他并没有觉得,自己是在纵容黑子静也。
但他没有反驳鹫匠教练的说教,伸出的手也没有收回去,只是换了种方法,让黑子静也可以撑着他的手臂借力,走得更轻松一些。
黑子静也更是一等鹫匠教练走远,就迅速恢复了活蹦乱跳的精神状态,跟若利君讨论等下烤肉要怎么分工。
一个毫无自觉,一个只记吃不记打。
这两个天然系的家伙凑到一起,对别人是什么效果不好说,但至少对鹫匠锻治的耐心和脾气,已然成为了一种修行。
他今天没有当场给那几个败坏白鸟泽名声的臭小子,左右开工、哐哐扇几个耳光,都是这几年被迫修行出来的善果了。
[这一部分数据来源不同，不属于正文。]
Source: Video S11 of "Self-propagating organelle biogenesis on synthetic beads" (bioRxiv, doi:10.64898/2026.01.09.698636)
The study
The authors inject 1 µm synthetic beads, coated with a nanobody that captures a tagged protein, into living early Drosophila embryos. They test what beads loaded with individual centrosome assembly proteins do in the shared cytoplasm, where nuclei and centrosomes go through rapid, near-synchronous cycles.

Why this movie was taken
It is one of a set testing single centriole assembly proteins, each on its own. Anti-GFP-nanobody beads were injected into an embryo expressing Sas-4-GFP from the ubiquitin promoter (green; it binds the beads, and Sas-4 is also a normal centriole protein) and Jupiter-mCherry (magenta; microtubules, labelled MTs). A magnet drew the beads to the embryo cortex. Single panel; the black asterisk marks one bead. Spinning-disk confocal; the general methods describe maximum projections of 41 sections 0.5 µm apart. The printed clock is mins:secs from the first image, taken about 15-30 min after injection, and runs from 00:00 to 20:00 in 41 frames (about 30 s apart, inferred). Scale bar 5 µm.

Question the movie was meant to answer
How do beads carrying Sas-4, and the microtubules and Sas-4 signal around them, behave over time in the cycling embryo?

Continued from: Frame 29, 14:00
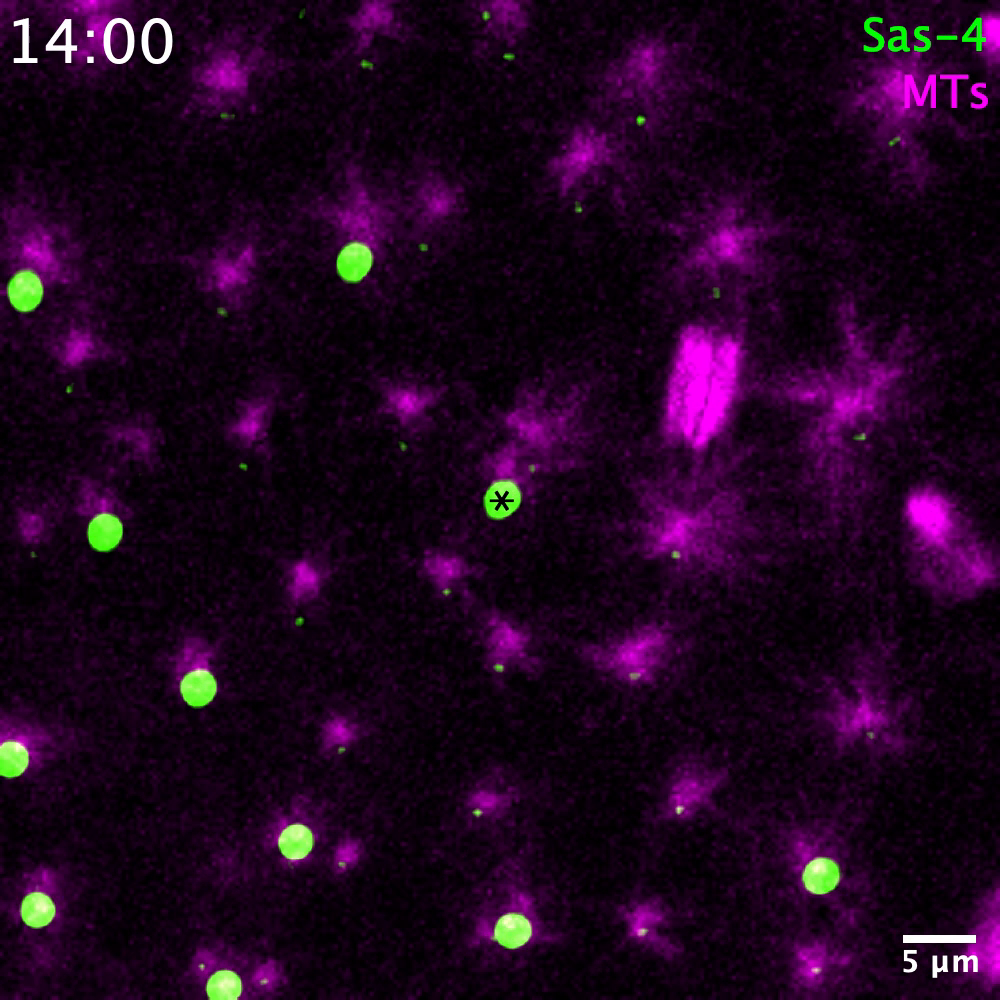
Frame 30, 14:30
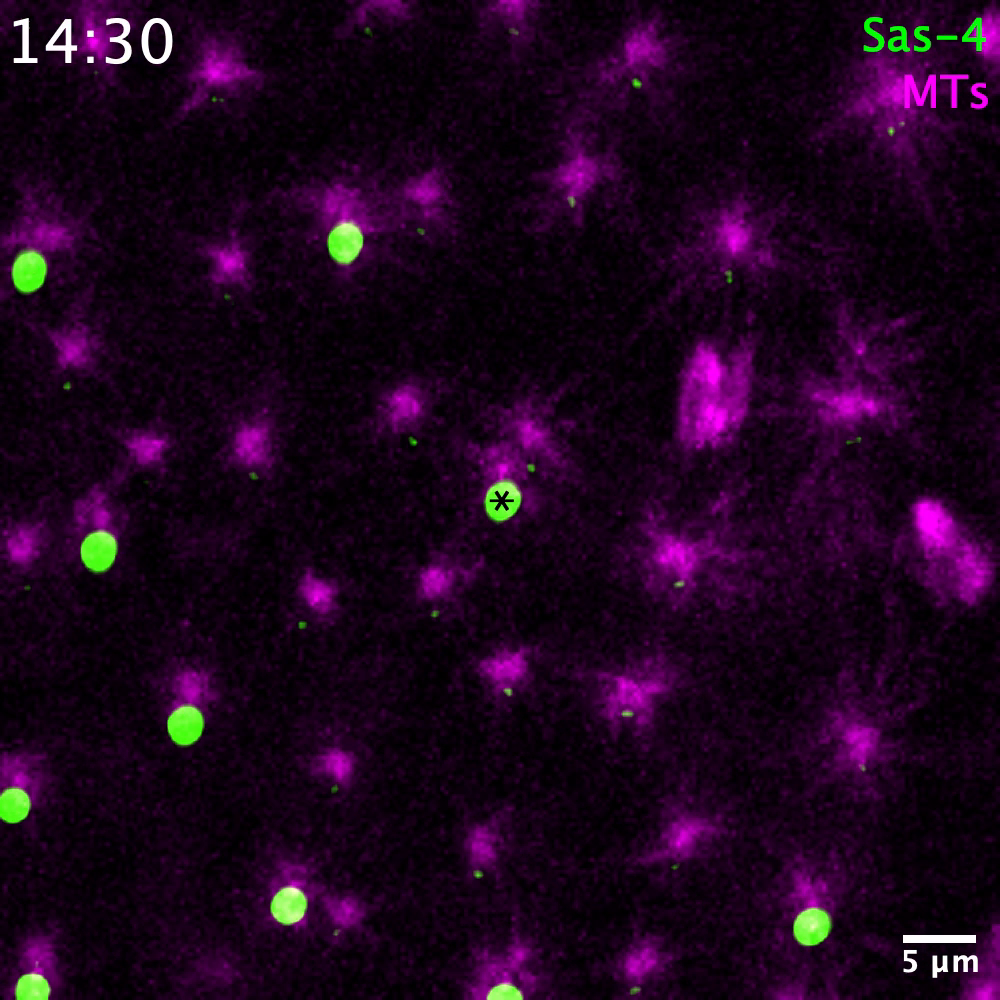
The embryo proceeds through telophase, and its centrioles again begin to disengage, much as at 04:00. The Sas-4 bar in the aster farthest from the beads now resolves into two dots nearly 1 µm apart. Bars at another large aster and one central spindle pole look paired too, though movement blur could still contribute there. The central spindle's microtubule block shortens from about 8.5 to 7 µm, dims and hollows, consistent with midzone disassembly around reforming nuclei.

The spindle's Sas-4-marked poles move from about 18 to 21.5 µm apart, but distant beads also spread by over 10% along this axis, so cytoplasmic stretch probably accounts for much of it.

Two distant Sas-4 beads that were nearly bare at 13:30 gain further microtubules, and others keep theirs as several patches sharpen with the free asters. The asterisked bead's patch and its satellite's aster, still about 3 µm away, remain distinct and similarly offset, strengthening the case that each has its own microtubules. A hidden centriole remains possible, and no new release is evident.

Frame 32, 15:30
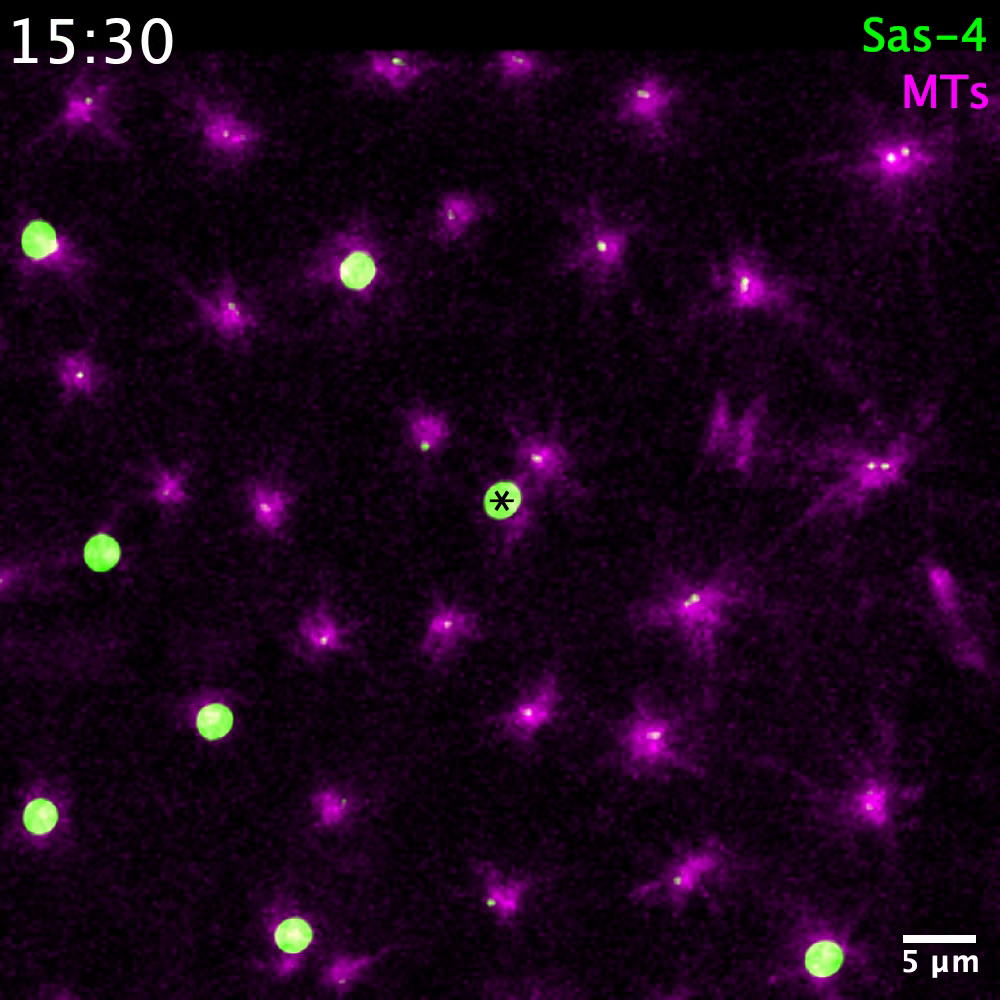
The embryo completes telophase and its centrosomes approach the next interphase. The central spindle's midzone dims and shortens from about 7 to 5.5 µm, leaving two slanted bundles, while its neighbour's thins to a weak strand, as residual interpolar microtubules disassemble. The central spindle's poles change only from about 21.5 to 22 µm apart, so their rapid separation has ended.

Sas-4 re-centres within most asters, yet two large asters retain resolved pairs about 1 µm apart and other signals remain elongated. This supports centriole disengagement over movement blur. The asterisked bead's satellite moves from about 3 to nearly 4 µm away and also becomes elongated. If it resolves into two dots, that would suggest a bead-associated structure can duplicate like a centriole.

The asterisked bead keeps only a small patch, now on the side away from its satellite, so the satellite alone probably does not supply it. Other beads vary: one is nearly bare, while another has a bright edge focus beside a microtubule patch, perhaps an emerging organiser.

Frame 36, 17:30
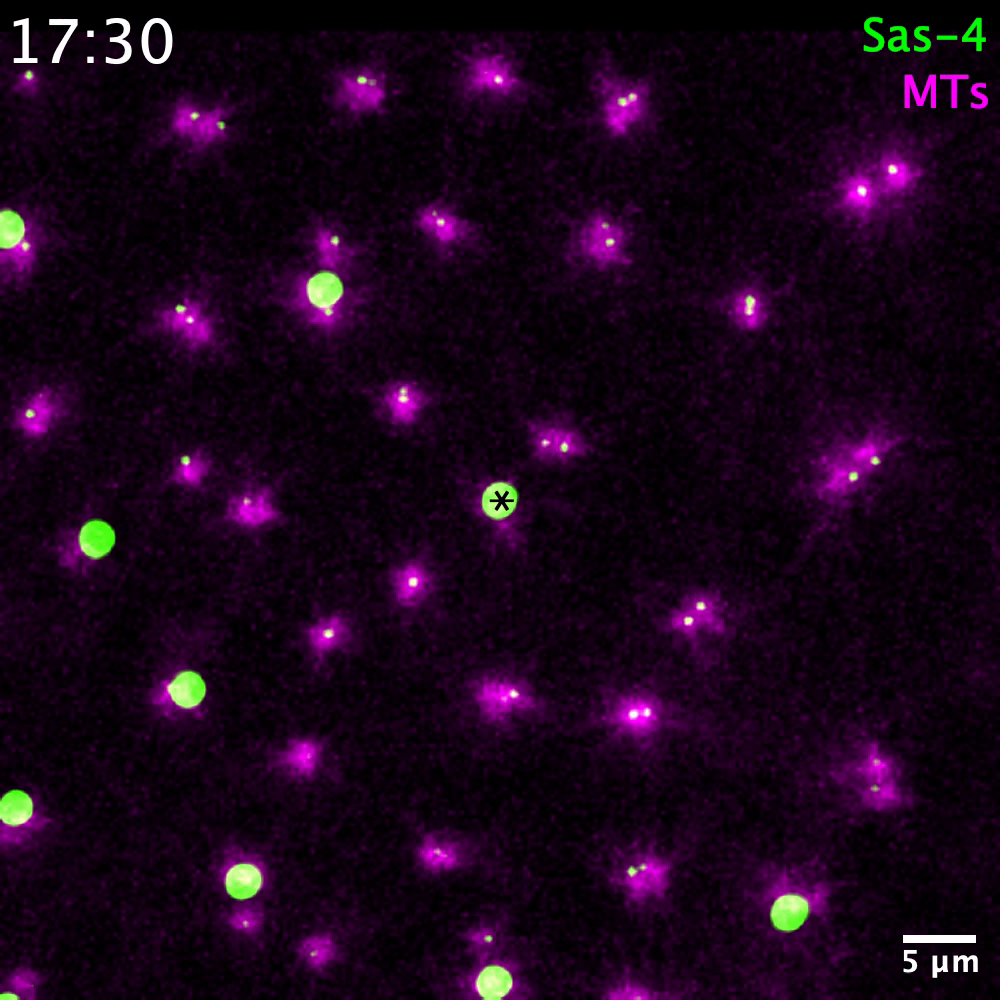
The embryo enters the next interphase, and its Sas-4 beads begin a second round of release, about 11.5 minutes after the first. The bead above and to one side of the asterisked one, compact at 15:30, gives off a dot that gains its own microtubules and reaches about 3.5 µm away; another remains near its opposite edge. The edge focus noted at 15:30 also becomes a separate dot beside a microtubule patch. Release is therefore probably tied to mitotic exit, although at least one bead still shows no dots.

The asterisked bead's nearest satellite moves to about 5 µm away and resolves into two dots 1.3 µm apart. A second dot that left this bead in the previous interphase also resolves into two, about 0.5 µm apart. This meets the test set earlier: they probably duplicated and disengaged like true centrioles, rather than being shed Sas-4 clumps, though whether they were made de novo or captured remains open. The bead itself keeps only a faint patch.

Most free and former spindle-pole pairs widen from about 1 to 1.3-2.6 µm, although one former pole of the central spindle stays near 0.8 µm, and the last midzone microtubules disappear.

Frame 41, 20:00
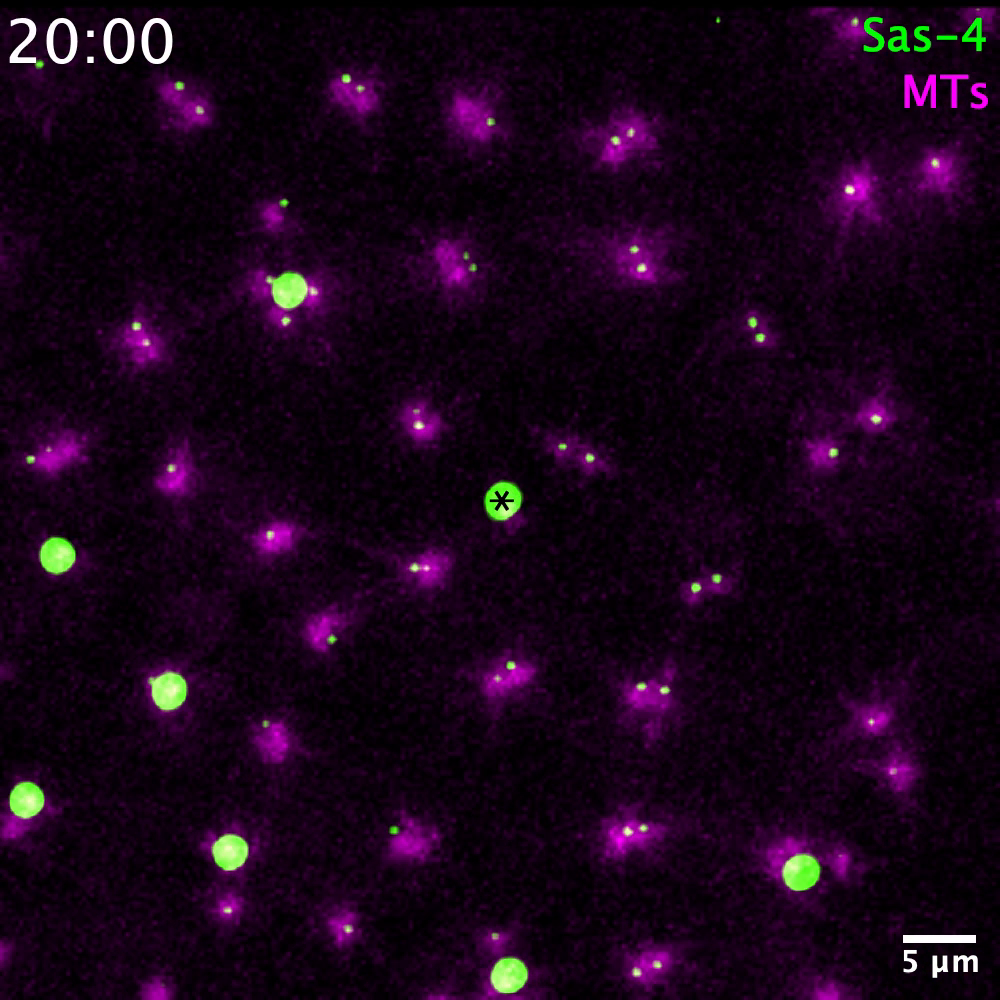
The embryo remains in interphase, and its duplicated centrosomes keep separating: three strong pairs, one from the neighbouring spindle's former pole, widen from about 1.9-2.5 to 3.7-6 µm. No nuclear haze or spindle has appeared.

The second round of Sas-4 release continues unevenly. The bead beside the asterisked one develops edge buds, so by 20:00 it has three close Sas-4 dots, each about 1.5-2 µm away, and its earlier dot has moved to roughly 6 µm. Successive dots from one Sas-4 bead favour local formation over chance capture, though earlier captured centrioles could have duplicated there. Another bead shows a small bud, while one stays bare.

The asterisked bead loses nearly all its patch and shows no new dot. Its nearest satellite's pair widens from about 1.3 to 2 µm, a second satellite's from about 0.5 to 1 µm, and a third gains a fainter partner about 0.8 µm away, so most of its offspring behave like disengaging centrioles. The nearest satellite's pair and the central spindle's two former poles keep bright Sas-4 but lose half or more of their microtubule signal, so Sas-4 alone does not set activity; they may have lost pericentriolar material.

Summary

不过,嘴上说“腿没断就自己走路”的鹫匠锻治,在吃完庆功宴之后,还是心软了一回。
他光明正大地公车私用,在率队回白鸟泽前,让司机稍微绕了一小段路,先把黑子静也丢去新干线的车站。
又是一个半小时的路程。
周日下午,刚好雨森也没有安排训练,黑尾铁朗和孤爪研磨便负责来车站接人。
背包被小黑拿走,取而代之的,是研磨带过来的、热乎乎的奶茶。
黑子静也捧在掌心里暖手,一边叽叽喳喳地描述,她这两天在宫城县代表预选赛里,看到的有趣的选手。
“果然,宫城县代表还是白鸟泽啊。”
黑尾铁朗并不意外。
事实上,白鸟泽已经是连续第三年闯入全国大赛的舞台了,而且实力强劲,基本每次都能至少拿到八强的席位。